#### Your assignment
Where in the records does the word "apart" appear? Copy each line that holds it.

━━━ Dataset extract

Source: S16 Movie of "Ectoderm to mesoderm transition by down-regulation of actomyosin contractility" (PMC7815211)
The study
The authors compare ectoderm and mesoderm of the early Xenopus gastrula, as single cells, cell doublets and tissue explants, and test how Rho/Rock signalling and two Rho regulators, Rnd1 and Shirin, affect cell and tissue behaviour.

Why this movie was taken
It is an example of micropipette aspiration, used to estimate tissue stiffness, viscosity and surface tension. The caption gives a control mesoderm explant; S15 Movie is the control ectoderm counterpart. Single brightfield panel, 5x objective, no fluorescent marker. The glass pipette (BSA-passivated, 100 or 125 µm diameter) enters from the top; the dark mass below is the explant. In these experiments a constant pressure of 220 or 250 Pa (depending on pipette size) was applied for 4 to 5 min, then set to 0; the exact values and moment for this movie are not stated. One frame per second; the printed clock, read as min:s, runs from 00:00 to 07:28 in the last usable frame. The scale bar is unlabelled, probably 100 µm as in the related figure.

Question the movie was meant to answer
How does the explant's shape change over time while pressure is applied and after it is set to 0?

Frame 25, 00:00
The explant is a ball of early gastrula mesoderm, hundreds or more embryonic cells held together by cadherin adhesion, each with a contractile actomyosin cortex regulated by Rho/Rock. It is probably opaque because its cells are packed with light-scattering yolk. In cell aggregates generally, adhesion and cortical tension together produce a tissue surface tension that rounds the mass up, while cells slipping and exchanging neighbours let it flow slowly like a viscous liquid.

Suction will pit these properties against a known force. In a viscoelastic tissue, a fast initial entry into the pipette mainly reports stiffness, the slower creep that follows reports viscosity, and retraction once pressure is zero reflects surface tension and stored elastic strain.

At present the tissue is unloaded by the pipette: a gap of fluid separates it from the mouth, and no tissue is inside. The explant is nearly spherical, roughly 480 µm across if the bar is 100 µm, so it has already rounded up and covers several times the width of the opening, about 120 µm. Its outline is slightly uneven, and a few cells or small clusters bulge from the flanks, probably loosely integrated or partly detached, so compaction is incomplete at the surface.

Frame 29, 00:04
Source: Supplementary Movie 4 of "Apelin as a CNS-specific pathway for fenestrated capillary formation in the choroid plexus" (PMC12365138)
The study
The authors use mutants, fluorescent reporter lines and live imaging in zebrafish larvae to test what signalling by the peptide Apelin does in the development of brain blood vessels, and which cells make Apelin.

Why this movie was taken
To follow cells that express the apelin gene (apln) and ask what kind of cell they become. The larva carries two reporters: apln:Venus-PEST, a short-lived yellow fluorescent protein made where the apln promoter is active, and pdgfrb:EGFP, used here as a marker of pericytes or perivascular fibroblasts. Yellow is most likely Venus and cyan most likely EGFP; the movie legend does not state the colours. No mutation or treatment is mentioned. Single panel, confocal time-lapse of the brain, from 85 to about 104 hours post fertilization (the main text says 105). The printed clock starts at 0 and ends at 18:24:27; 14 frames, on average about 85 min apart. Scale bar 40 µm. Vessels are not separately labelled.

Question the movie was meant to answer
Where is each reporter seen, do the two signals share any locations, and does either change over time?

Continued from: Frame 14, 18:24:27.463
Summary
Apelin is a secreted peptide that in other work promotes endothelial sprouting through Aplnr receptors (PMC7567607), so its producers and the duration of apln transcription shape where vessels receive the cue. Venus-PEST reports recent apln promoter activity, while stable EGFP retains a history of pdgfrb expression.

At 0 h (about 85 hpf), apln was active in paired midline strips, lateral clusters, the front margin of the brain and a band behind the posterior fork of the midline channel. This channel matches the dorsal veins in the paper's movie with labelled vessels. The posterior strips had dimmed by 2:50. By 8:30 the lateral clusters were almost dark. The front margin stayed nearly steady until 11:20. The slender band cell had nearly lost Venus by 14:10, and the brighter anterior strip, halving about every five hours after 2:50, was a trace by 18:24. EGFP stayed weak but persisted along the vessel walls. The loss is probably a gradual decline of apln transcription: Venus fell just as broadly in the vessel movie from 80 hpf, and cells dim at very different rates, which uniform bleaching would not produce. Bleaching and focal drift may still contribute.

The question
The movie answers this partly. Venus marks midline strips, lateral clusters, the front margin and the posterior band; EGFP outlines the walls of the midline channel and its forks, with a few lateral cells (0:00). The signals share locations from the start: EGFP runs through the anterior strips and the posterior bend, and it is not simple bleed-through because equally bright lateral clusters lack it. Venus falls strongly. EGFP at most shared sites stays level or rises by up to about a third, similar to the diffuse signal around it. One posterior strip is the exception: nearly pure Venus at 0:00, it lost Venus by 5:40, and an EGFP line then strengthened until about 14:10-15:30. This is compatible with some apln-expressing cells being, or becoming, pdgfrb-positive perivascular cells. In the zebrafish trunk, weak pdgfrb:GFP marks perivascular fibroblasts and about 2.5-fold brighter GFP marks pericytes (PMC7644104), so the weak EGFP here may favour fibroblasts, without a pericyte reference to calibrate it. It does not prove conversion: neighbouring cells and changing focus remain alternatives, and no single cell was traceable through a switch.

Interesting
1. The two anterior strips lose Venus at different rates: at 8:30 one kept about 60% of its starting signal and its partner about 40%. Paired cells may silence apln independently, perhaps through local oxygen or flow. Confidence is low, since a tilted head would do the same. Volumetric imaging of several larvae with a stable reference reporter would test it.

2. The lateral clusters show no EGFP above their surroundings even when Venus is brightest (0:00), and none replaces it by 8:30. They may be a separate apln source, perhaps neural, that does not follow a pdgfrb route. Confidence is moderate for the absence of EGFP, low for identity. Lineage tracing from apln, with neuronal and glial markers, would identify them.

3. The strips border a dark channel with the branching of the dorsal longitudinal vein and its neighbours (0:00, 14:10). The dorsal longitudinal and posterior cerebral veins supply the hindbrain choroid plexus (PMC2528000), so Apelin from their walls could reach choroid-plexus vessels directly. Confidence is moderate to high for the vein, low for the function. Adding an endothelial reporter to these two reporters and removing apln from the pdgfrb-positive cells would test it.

━━━━━━
━━━ Dataset extract

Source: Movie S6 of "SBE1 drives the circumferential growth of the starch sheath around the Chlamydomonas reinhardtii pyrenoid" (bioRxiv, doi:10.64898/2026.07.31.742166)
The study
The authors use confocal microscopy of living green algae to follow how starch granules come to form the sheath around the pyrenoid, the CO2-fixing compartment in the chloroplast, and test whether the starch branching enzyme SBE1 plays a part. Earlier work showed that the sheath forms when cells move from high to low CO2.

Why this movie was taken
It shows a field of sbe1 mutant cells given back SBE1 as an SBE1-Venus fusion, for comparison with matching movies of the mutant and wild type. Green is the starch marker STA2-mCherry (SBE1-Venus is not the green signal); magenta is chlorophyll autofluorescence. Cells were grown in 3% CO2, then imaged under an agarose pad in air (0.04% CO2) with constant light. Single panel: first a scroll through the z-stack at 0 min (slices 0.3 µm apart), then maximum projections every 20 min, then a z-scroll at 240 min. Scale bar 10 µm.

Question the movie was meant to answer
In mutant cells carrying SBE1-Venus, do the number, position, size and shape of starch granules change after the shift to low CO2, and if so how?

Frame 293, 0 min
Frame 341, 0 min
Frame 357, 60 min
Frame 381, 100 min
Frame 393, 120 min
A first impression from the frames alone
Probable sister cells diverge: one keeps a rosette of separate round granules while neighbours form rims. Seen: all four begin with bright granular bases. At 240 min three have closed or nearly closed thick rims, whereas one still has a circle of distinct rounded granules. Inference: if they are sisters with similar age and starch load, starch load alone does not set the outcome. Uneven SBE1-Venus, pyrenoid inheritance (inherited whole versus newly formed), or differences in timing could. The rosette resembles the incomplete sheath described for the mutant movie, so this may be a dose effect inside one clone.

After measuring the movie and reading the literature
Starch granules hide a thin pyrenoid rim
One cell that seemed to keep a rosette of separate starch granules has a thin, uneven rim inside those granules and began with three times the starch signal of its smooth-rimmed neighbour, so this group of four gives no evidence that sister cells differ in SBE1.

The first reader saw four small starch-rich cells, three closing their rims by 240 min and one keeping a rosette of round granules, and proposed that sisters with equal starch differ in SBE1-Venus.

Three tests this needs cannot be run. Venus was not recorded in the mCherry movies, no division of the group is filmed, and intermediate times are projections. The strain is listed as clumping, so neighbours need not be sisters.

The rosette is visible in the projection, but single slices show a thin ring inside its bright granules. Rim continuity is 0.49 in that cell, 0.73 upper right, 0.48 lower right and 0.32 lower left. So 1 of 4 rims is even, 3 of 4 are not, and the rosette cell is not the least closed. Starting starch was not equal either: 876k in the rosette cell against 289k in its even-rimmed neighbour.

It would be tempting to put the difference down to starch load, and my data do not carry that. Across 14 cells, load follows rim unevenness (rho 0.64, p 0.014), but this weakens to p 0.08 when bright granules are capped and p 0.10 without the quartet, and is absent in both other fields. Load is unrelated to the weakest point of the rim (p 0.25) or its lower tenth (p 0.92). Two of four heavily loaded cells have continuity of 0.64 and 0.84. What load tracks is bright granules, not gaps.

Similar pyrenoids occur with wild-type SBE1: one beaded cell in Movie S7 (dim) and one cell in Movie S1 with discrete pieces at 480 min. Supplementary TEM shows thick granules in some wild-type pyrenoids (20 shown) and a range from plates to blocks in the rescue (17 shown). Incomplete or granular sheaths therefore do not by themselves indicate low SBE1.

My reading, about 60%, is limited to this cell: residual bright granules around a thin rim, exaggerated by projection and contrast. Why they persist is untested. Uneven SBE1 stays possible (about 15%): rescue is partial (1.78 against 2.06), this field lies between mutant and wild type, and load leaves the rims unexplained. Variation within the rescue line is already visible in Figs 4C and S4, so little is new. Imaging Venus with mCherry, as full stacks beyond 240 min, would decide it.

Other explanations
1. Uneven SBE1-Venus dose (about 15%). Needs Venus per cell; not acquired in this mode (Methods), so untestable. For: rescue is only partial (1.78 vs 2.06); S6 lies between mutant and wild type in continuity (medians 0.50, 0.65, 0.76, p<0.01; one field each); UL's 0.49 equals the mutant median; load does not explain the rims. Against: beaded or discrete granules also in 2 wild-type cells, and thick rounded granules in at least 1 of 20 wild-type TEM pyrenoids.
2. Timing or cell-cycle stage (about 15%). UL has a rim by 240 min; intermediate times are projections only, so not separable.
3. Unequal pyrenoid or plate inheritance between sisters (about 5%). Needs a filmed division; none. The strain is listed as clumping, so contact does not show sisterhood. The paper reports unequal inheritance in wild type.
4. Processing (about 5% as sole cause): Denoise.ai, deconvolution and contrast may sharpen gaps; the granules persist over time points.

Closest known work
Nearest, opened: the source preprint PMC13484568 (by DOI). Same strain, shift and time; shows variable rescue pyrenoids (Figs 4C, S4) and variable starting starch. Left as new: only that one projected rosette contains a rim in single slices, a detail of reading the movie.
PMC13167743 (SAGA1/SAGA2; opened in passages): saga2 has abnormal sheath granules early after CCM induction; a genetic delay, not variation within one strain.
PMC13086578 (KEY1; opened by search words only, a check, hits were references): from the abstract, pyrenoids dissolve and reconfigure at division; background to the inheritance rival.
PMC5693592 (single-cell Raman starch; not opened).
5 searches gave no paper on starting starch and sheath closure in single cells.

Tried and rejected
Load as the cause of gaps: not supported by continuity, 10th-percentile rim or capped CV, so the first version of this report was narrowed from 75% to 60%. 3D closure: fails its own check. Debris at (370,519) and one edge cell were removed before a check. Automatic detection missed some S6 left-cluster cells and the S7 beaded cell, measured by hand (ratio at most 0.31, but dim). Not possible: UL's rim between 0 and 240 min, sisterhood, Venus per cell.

━━━━━━
━━━ Dataset extract

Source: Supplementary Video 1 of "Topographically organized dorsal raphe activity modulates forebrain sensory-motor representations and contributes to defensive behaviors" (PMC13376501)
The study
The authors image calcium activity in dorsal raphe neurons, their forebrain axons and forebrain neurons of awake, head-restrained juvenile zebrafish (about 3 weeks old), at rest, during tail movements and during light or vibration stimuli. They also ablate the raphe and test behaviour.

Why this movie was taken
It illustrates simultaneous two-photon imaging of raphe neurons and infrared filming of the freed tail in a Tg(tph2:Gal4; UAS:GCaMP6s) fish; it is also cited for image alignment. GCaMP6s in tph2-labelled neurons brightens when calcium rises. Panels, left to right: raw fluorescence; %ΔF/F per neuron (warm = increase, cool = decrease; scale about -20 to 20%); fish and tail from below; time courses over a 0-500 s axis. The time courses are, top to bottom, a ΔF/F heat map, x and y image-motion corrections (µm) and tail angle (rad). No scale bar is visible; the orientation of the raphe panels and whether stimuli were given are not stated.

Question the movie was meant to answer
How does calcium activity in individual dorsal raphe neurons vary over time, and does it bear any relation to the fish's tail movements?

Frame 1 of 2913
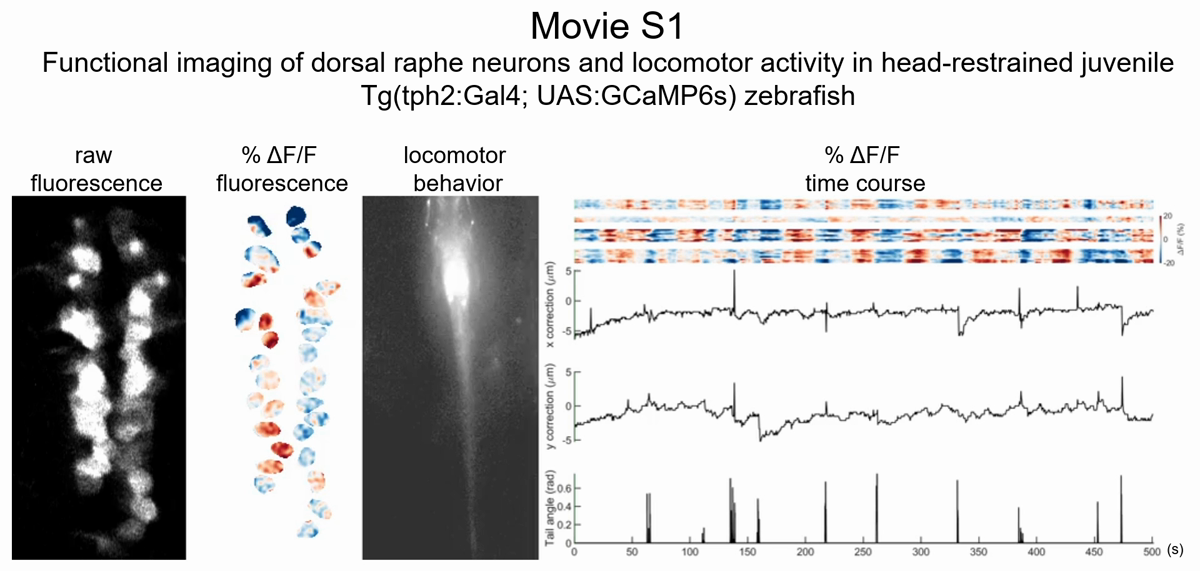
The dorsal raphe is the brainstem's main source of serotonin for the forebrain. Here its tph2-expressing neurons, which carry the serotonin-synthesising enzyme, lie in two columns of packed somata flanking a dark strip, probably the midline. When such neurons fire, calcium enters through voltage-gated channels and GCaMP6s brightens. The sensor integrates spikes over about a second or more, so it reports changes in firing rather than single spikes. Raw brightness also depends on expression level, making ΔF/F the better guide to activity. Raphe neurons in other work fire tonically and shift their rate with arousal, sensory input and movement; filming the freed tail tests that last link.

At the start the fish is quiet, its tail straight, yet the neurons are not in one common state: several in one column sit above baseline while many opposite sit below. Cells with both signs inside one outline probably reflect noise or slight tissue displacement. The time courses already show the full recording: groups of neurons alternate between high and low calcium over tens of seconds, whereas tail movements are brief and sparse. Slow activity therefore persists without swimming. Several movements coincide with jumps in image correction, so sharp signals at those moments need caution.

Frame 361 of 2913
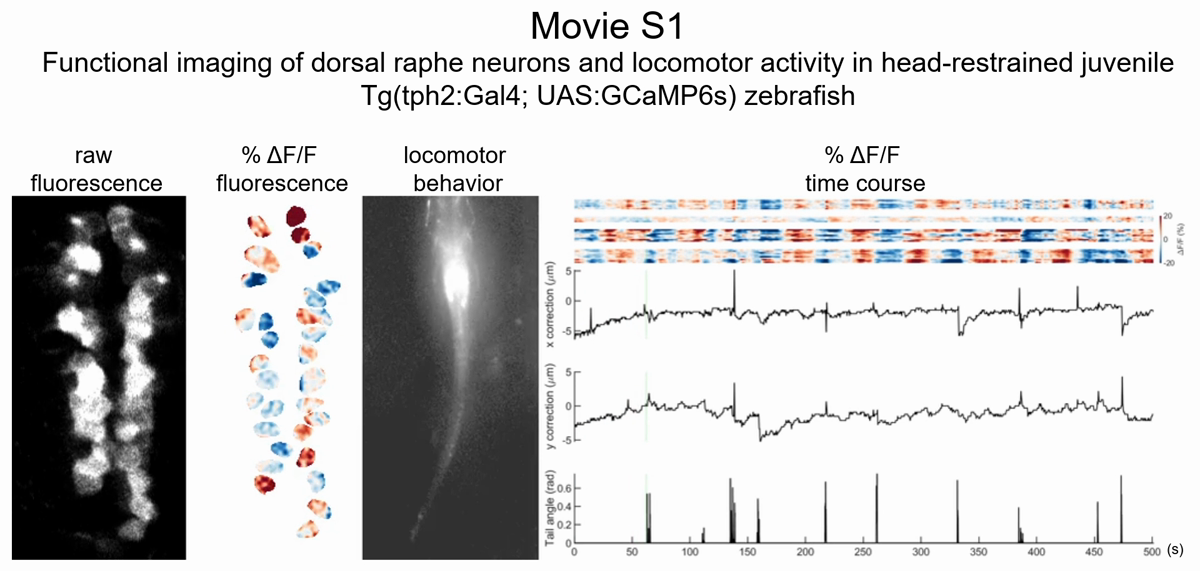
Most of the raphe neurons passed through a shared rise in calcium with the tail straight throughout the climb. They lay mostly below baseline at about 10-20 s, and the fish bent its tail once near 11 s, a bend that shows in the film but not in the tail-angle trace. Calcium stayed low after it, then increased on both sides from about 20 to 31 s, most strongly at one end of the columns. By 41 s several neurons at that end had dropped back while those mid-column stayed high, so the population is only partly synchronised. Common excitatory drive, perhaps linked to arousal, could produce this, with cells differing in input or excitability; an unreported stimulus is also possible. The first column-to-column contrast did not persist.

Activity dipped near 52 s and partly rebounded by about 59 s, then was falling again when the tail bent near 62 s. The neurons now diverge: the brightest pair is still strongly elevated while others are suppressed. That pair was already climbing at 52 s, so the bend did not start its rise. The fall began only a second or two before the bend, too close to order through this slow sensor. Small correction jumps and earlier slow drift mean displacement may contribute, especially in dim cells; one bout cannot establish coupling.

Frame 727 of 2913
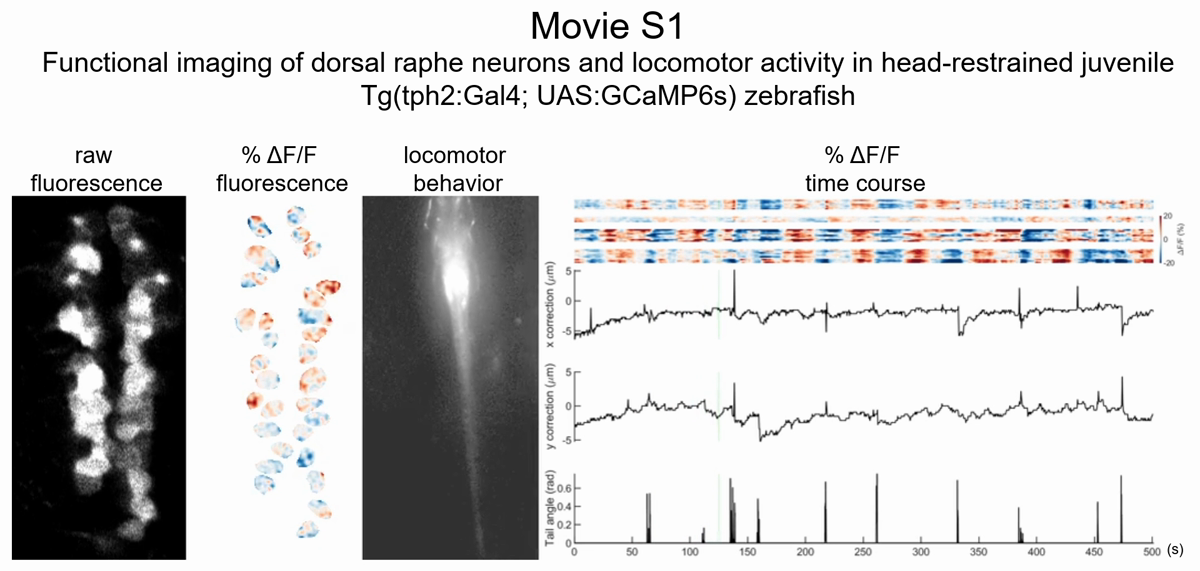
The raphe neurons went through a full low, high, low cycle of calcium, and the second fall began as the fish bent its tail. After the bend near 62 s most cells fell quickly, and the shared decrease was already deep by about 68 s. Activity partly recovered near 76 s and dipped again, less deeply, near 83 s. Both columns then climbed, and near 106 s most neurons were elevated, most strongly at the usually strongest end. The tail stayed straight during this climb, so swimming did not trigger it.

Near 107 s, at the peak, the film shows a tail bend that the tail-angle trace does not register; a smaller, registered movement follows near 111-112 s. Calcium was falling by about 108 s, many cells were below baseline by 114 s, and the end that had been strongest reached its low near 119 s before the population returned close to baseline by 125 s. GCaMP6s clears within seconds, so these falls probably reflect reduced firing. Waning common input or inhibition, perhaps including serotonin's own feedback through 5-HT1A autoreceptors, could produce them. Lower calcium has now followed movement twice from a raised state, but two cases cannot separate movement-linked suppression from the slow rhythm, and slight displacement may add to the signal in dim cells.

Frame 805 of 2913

━━━━━━

#### Written solution
To follow cells that express the apelin gene (apln) and ask what kind of cell they become. The larva carries two reporters: apln:Venus-PEST, a short-lived yellow fluorescent protein made where the apln promoter is active, and pdgfrb:EGFP, used here as a marker of pericytes or perivascular fibroblasts. Yellow is most likely Venus and cyan most likely EGFP; the movie legend does not state the colours. No mutation or treatment is mentioned. Single panel, confocal time-lapse of the brain, from 85 to about 104 hours post fertilization (the main text says 105). The printed clock starts at 0 and ends at 18:24:27; 14 frames, on average about 85 min apart. Scale bar 40 µm. Vessels are not separately labelled.
It shows a field of sbe1 mutant cells given back SBE1 as an SBE1-Venus fusion, for comparison with matching movies of the mutant and wild type. Green is the starch marker STA2-mCherry (SBE1-Venus is not the green signal); magenta is chlorophyll autofluorescence. Cells were grown in 3% CO2, then imaged under an agarose pad in air (0.04% CO2) with constant light. Single panel: first a scroll through the z-stack at 0 min (slices 0.3 µm apart), then maximum projections every 20 min, then a z-scroll at 240 min. Scale bar 10 µm.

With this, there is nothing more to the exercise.